AlphaFold3 научили моделировать подвижные части белков

Служба новостей Автор статьи
Ученые усовершенствовали нейросеть AlphaFold3 д...

AI Изображение создано с помощью ИИ и носит иллюстративный характер

Международная группа биологов разработала метод, позволяющий нейросети AlphaFold3 точнее определять форму изменчивых участков белковых молекул. Это открывает путь к пониманию их роли в работе ферментов и других белков. Результаты опубликованы в пресс-службе Института науки и технологий Австрии. Об этом рассказывает издание Pro город будущего.

Традиционные методы, такие как рентгеновская кристаллография, дают усредненные изображения, на которых гибкие участки молекул не видны. Ранее считалось, что они играют незначительную роль, но сейчас ученые активно изучают их влияние на функции белков.

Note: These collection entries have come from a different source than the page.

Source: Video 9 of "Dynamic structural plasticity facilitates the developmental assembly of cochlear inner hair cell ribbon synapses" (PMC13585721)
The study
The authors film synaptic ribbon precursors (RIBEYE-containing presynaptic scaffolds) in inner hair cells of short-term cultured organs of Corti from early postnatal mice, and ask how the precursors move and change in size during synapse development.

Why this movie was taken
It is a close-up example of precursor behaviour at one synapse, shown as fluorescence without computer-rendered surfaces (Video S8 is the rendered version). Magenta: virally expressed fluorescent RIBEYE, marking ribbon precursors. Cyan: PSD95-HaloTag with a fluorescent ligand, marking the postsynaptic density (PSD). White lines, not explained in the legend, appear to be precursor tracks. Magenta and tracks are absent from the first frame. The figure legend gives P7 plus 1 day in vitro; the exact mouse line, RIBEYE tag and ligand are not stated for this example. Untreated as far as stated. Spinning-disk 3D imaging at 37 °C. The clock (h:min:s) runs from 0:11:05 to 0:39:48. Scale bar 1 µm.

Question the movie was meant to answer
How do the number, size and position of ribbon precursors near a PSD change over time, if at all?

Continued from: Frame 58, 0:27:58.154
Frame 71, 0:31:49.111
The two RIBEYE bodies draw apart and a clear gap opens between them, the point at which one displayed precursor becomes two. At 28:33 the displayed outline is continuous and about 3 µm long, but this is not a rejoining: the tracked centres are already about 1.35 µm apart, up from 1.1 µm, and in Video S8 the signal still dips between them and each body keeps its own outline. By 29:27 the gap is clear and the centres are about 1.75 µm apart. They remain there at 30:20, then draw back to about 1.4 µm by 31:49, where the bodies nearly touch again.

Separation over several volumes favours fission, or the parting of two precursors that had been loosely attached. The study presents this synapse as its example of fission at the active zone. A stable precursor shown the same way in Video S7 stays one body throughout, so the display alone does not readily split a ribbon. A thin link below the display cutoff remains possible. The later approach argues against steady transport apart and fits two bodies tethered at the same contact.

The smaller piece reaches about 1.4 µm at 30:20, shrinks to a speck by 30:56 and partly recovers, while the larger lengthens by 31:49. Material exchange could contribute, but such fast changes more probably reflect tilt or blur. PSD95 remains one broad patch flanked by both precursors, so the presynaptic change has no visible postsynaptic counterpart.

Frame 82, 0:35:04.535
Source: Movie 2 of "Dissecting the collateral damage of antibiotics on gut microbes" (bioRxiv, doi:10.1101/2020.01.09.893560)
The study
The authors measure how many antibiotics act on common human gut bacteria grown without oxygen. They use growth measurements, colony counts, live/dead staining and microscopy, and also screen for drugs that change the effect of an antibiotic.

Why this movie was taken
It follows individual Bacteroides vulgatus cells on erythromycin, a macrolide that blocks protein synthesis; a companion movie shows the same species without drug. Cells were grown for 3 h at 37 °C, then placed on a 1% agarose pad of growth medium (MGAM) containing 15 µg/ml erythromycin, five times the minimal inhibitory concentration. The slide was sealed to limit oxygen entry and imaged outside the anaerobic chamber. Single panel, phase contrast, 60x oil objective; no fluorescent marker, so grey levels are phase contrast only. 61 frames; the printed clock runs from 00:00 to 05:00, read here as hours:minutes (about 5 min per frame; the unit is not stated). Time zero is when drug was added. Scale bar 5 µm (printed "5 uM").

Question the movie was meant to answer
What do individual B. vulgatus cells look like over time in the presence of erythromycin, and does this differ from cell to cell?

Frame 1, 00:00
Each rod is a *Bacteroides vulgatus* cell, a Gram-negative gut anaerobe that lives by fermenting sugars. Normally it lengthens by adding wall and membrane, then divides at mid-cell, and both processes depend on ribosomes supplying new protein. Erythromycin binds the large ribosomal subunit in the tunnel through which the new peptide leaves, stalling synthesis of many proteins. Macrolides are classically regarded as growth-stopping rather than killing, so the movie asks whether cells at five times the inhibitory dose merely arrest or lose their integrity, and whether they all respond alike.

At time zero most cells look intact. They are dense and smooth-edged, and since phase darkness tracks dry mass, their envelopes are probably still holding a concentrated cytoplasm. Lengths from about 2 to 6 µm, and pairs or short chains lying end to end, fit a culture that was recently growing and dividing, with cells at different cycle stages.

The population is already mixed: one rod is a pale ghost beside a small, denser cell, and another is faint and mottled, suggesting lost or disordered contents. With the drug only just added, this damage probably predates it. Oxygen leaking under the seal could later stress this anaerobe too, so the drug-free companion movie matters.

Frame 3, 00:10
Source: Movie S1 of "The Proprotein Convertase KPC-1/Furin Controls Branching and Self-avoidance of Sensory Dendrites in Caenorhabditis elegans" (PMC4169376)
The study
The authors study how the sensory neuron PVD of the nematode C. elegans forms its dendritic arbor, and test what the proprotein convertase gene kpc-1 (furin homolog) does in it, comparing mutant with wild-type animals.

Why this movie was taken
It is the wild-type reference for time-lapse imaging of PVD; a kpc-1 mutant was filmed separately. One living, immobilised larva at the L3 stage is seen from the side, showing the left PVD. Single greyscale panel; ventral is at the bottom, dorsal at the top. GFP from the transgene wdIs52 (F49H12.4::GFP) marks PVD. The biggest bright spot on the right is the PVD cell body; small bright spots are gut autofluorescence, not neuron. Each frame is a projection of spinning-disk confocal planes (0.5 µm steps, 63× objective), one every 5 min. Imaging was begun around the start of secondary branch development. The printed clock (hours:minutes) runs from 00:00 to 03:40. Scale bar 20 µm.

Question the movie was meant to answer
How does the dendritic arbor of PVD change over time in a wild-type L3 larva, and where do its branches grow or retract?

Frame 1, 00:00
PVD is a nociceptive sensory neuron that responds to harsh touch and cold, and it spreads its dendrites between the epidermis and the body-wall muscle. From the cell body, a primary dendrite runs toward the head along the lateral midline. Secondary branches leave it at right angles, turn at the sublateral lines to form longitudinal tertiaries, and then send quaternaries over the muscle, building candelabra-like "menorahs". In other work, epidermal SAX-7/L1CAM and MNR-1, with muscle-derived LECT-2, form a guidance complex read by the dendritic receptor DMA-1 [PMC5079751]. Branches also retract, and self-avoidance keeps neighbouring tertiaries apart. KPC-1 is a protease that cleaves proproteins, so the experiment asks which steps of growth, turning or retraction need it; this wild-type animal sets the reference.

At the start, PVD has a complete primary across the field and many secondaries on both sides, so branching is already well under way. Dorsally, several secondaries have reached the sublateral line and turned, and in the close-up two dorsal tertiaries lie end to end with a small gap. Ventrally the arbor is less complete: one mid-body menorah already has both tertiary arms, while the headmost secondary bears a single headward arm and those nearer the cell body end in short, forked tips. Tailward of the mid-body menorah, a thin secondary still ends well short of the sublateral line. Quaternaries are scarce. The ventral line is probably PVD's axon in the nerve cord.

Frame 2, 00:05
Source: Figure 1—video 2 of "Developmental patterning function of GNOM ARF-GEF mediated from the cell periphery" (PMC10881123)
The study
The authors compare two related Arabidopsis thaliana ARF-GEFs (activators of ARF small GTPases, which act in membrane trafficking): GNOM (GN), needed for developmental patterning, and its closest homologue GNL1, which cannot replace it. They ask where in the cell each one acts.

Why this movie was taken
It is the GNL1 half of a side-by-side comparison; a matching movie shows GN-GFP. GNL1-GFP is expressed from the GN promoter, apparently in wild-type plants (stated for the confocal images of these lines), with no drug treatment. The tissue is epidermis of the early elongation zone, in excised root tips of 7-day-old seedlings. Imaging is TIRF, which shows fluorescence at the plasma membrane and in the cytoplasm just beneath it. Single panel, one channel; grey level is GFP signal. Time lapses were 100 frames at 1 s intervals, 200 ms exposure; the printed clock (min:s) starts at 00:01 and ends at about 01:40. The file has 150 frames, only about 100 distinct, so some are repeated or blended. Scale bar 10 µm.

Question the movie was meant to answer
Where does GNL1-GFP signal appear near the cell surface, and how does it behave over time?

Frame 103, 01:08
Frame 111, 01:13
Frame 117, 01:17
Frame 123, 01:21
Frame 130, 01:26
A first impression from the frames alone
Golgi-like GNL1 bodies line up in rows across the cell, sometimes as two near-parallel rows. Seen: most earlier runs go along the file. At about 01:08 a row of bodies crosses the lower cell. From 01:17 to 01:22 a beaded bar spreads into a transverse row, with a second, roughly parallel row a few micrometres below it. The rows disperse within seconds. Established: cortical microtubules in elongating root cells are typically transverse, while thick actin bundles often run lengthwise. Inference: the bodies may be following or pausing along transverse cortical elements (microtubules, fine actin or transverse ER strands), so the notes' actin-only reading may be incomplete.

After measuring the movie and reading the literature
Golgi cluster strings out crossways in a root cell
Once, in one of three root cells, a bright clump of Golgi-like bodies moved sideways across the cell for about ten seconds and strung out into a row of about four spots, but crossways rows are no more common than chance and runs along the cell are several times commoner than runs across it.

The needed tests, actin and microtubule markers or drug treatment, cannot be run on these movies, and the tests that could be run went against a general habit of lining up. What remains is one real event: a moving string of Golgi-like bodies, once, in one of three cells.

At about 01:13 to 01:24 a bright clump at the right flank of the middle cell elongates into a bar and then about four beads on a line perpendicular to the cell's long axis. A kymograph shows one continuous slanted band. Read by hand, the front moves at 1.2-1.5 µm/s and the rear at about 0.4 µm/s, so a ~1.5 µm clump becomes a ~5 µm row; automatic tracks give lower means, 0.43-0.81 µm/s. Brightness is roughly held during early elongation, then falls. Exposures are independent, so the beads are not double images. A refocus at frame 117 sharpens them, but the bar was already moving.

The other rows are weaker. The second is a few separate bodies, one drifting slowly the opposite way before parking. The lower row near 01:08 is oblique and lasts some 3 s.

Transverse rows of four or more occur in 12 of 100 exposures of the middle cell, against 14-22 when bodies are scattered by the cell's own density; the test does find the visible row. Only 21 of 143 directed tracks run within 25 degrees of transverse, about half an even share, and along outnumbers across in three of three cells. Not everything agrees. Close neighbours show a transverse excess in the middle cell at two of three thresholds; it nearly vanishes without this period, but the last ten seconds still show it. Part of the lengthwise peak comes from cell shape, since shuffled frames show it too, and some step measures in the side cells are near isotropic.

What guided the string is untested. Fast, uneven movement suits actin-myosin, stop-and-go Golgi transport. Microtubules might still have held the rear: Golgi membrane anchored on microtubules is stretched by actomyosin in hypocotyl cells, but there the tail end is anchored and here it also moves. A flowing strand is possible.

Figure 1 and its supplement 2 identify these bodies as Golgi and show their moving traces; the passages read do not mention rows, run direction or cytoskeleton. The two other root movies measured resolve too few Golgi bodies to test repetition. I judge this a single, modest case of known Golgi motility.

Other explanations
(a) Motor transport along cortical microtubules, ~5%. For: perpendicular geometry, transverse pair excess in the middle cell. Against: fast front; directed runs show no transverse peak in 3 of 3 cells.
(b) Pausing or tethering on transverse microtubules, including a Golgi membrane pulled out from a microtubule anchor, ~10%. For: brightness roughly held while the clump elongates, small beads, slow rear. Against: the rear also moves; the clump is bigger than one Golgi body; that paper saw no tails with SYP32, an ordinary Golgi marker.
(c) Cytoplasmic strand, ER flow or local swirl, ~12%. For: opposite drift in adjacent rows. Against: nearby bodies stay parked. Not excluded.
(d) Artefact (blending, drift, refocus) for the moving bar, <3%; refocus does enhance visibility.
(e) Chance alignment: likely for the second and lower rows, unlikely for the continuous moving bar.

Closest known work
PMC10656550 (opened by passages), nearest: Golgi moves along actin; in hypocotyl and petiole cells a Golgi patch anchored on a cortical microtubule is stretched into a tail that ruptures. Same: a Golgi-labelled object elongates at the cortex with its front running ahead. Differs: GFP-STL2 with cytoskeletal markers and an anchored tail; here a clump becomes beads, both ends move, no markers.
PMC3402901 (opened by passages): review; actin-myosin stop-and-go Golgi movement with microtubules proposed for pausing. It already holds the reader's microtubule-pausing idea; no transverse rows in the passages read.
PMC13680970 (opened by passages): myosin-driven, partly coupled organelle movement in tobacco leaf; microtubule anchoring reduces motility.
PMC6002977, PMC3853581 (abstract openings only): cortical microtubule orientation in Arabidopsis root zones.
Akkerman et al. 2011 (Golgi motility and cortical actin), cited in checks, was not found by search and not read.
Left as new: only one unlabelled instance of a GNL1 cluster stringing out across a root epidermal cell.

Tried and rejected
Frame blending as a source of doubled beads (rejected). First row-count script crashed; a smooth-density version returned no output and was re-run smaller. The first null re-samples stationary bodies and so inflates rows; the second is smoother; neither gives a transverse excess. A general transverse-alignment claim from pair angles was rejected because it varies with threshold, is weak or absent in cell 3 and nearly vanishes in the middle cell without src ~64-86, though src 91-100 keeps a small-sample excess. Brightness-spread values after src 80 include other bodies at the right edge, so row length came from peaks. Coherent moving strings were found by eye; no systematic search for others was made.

Новая версия AlphaFold3 анализирует не только аминокислотную последовательность, но и данные криоэлектронной микроскопии и спектроскопии ядерного магнитного резонанса. Это позволяет нейросети точнее определять расположение атомов в подвижных частях молекул.

Проверки показали, что обновленная система на 77% точнее моделирует сложные структуры по сравнению с предыдущими версиями. Благодаря этому ученые смогли раскрыть структуру белка бета-2-микроглобулина и других слабо изученных молекул, выявив ранее неизвестные вариации. Исследователи надеются, что новый подход позволит ответить на вопросы, недоступные традиционной кристаллографии.